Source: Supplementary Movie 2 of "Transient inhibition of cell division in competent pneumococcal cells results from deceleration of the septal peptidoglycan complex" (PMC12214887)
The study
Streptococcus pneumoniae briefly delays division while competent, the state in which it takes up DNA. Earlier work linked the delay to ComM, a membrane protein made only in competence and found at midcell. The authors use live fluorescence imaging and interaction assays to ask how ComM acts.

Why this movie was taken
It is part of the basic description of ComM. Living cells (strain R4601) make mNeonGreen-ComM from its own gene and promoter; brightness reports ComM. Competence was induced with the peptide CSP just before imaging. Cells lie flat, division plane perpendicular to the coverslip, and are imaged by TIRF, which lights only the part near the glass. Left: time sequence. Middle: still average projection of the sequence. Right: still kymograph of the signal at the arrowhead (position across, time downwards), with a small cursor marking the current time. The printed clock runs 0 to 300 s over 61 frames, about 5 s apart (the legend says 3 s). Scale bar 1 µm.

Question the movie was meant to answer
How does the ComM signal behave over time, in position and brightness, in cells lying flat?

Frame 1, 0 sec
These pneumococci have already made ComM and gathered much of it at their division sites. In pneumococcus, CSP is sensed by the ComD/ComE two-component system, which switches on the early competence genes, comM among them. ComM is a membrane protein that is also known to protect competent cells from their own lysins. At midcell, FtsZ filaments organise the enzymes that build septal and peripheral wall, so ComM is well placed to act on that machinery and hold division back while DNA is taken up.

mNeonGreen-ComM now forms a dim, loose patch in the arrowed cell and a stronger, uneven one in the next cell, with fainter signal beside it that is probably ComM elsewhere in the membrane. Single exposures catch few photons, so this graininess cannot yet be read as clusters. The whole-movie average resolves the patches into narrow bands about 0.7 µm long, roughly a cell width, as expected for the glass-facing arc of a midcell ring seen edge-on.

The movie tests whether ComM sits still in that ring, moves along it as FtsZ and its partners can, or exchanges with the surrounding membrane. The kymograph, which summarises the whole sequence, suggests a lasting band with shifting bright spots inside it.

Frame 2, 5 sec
---
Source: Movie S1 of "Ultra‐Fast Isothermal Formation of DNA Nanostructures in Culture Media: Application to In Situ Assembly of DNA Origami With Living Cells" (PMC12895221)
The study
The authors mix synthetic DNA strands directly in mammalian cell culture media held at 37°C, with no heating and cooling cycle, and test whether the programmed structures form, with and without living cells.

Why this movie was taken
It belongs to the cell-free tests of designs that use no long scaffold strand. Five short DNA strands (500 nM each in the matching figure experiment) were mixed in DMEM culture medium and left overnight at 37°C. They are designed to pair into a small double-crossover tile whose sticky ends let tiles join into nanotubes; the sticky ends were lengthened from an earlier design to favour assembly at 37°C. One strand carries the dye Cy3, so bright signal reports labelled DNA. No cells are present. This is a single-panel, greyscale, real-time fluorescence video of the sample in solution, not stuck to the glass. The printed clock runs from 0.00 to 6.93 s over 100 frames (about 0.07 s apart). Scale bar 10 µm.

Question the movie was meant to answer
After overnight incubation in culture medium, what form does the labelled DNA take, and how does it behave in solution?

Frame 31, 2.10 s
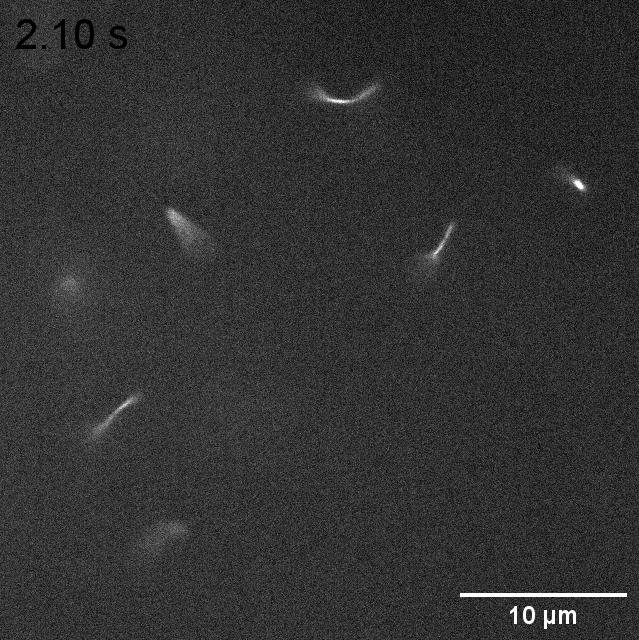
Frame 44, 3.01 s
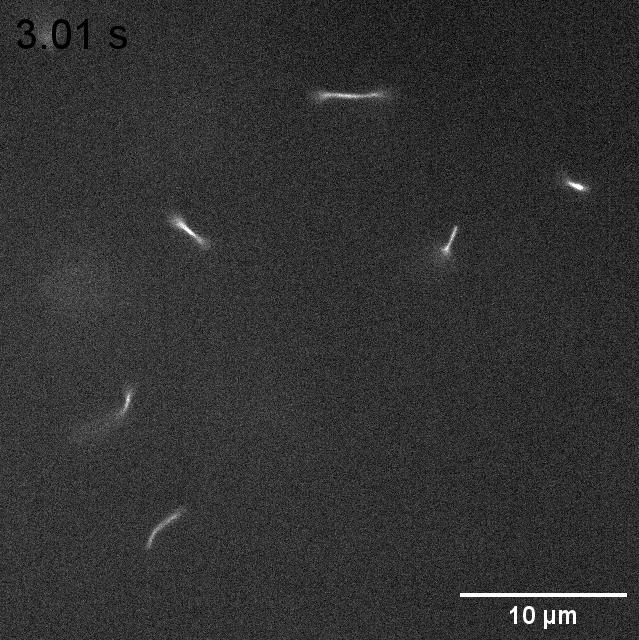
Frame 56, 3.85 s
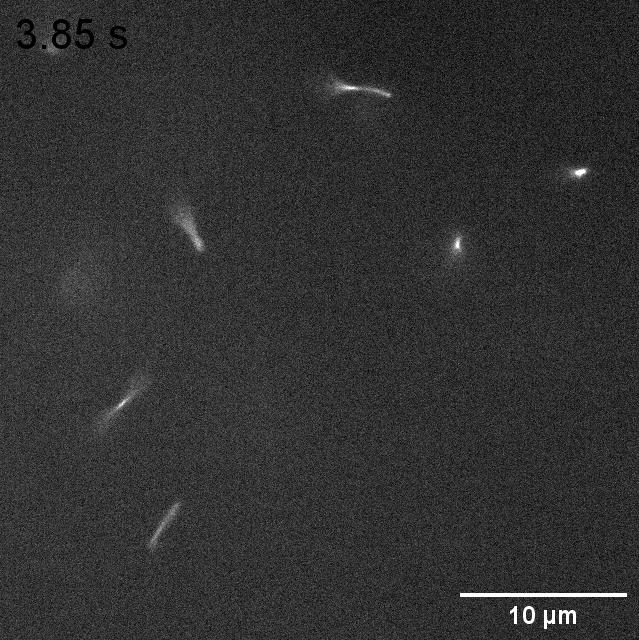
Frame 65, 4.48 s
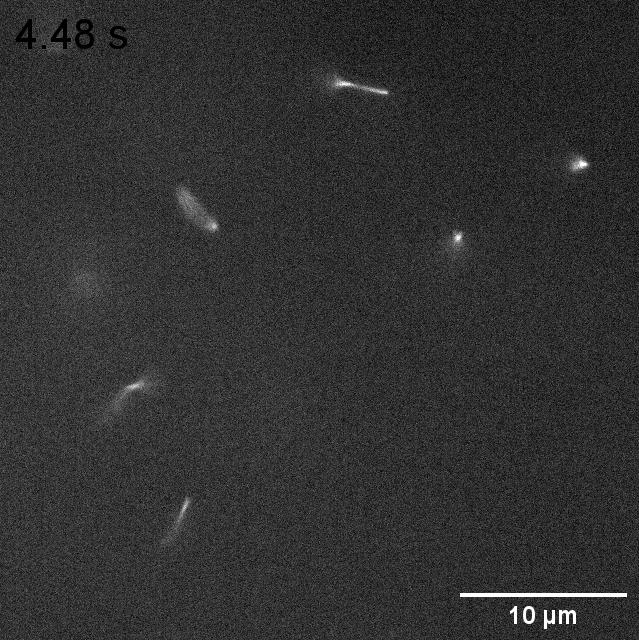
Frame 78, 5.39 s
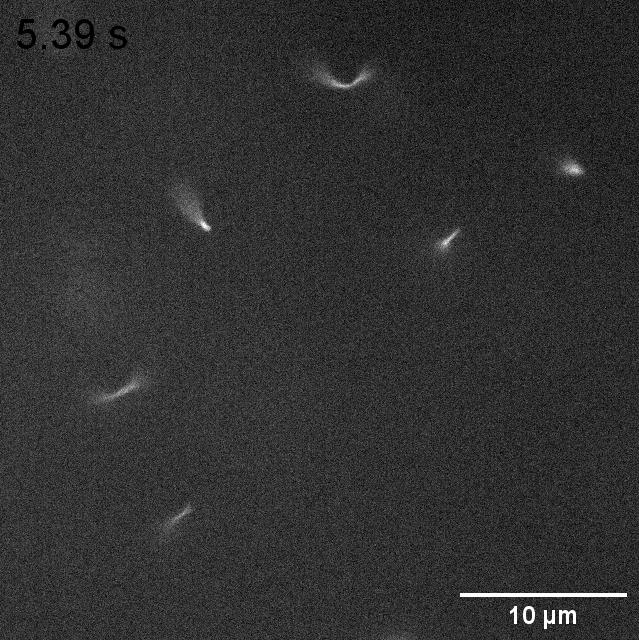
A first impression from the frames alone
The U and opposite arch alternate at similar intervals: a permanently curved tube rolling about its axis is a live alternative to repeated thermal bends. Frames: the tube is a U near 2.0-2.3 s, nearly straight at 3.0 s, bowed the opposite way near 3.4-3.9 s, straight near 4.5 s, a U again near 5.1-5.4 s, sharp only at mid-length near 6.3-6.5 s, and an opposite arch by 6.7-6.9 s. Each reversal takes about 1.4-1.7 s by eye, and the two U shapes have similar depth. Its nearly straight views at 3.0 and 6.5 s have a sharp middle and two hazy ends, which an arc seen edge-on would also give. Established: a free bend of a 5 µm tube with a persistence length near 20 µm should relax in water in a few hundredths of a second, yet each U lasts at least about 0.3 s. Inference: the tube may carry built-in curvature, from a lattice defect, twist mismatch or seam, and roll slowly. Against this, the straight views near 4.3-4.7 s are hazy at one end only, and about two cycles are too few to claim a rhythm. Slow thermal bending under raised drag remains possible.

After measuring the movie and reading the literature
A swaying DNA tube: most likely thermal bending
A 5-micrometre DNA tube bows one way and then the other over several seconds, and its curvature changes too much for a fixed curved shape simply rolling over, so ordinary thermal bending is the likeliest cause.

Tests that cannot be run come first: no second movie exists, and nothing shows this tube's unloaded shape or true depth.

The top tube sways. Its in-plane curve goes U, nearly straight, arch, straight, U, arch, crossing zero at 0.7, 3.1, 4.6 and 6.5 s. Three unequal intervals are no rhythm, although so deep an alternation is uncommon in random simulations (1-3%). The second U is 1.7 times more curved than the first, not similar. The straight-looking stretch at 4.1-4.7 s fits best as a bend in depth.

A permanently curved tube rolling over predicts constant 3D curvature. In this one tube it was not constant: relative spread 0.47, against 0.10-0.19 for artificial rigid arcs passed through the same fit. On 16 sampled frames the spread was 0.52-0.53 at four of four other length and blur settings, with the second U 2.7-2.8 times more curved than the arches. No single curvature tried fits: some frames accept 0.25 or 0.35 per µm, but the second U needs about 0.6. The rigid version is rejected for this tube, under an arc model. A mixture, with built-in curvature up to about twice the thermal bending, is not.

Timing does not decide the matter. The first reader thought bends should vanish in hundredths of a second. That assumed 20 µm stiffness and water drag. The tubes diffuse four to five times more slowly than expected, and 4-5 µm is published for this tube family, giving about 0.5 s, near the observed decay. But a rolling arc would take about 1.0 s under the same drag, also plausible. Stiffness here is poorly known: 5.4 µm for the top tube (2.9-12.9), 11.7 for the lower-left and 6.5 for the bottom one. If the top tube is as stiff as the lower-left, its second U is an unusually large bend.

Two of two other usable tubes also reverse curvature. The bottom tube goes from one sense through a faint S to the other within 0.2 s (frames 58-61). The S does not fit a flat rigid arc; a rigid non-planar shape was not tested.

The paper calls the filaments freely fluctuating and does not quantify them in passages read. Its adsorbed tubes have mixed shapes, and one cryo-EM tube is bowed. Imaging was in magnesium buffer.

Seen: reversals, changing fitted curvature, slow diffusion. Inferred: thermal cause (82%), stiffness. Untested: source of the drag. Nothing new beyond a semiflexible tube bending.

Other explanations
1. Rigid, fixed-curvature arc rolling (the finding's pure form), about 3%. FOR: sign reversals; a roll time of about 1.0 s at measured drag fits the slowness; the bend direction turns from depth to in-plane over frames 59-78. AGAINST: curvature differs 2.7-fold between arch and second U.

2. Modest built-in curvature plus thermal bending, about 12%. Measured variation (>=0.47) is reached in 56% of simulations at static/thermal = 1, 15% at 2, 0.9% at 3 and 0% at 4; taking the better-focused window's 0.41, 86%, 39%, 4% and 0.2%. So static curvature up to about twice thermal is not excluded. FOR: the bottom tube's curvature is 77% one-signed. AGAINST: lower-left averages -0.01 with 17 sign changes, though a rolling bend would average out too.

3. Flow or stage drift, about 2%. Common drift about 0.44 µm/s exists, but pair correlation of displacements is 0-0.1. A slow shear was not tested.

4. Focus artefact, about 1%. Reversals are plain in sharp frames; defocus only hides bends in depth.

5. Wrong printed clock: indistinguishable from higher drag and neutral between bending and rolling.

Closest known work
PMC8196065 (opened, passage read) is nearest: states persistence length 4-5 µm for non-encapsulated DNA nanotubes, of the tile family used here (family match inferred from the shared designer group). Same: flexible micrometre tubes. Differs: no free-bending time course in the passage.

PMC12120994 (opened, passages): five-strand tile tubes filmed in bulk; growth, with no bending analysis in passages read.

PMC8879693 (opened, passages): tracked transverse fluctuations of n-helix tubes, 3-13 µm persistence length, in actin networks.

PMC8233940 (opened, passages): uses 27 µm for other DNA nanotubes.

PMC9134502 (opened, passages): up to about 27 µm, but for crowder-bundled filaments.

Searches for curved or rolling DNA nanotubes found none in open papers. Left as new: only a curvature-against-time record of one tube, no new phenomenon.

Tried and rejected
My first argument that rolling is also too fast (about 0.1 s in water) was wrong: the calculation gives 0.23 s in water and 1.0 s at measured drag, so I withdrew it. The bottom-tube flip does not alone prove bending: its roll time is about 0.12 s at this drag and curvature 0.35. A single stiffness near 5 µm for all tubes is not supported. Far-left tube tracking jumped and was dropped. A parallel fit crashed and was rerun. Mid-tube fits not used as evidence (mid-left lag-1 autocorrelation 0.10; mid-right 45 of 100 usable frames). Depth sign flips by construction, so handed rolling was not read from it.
==
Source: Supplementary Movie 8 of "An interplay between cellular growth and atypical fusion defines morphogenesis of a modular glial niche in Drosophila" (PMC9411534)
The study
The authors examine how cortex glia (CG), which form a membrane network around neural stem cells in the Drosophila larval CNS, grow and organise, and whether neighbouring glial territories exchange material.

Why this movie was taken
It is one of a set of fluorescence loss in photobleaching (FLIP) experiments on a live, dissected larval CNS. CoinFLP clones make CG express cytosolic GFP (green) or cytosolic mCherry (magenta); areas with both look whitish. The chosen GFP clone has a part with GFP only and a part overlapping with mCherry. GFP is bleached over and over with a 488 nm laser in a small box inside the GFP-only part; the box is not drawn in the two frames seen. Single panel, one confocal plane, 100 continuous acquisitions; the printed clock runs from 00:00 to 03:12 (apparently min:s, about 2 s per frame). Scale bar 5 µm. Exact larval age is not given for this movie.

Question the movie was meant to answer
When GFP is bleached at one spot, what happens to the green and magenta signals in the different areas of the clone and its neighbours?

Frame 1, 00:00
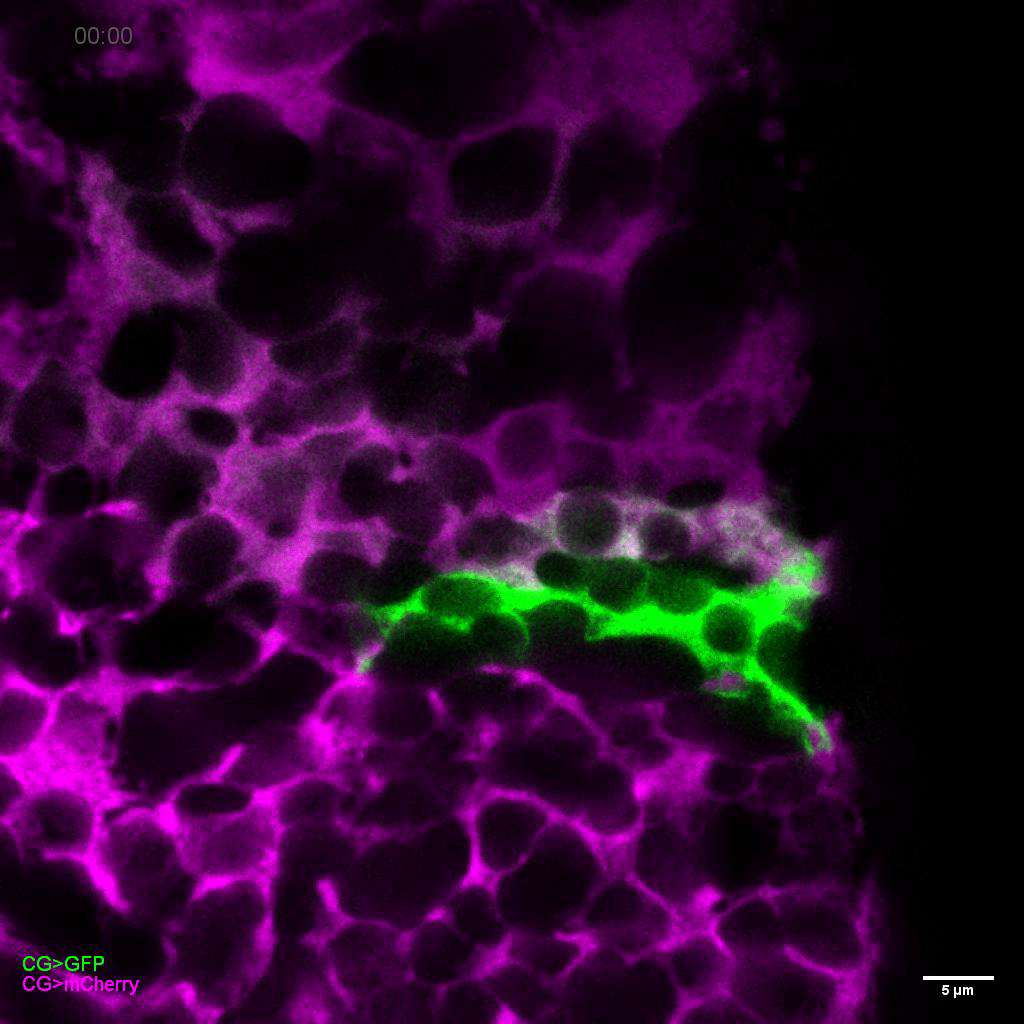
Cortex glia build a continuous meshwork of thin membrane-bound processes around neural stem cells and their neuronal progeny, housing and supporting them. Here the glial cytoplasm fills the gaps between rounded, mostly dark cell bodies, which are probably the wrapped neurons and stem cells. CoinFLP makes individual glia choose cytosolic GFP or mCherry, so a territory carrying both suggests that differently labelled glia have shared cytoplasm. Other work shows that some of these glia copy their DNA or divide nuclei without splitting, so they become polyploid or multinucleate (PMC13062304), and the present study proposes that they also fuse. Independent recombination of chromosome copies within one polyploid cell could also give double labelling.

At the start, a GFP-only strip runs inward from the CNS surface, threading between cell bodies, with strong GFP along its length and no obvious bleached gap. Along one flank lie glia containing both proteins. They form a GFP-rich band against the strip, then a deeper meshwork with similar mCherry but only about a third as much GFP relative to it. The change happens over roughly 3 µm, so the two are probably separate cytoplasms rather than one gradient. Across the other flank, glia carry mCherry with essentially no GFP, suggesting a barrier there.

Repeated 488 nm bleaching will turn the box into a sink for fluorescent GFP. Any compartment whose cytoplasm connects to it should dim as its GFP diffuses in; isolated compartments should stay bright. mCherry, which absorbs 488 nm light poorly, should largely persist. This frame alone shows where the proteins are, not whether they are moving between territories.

- _Action item_
Extract the part of the records that opens with the line containing "Frame 44, 3.01 s" and closes with the line containing "Frame 78, 5.39 s". Take only those lines, exactly, and no pictures.

- _Exercise output_
Frame 44, 3.01 s
Frame 56, 3.85 s
Frame 65, 4.48 s
Frame 78, 5.39 s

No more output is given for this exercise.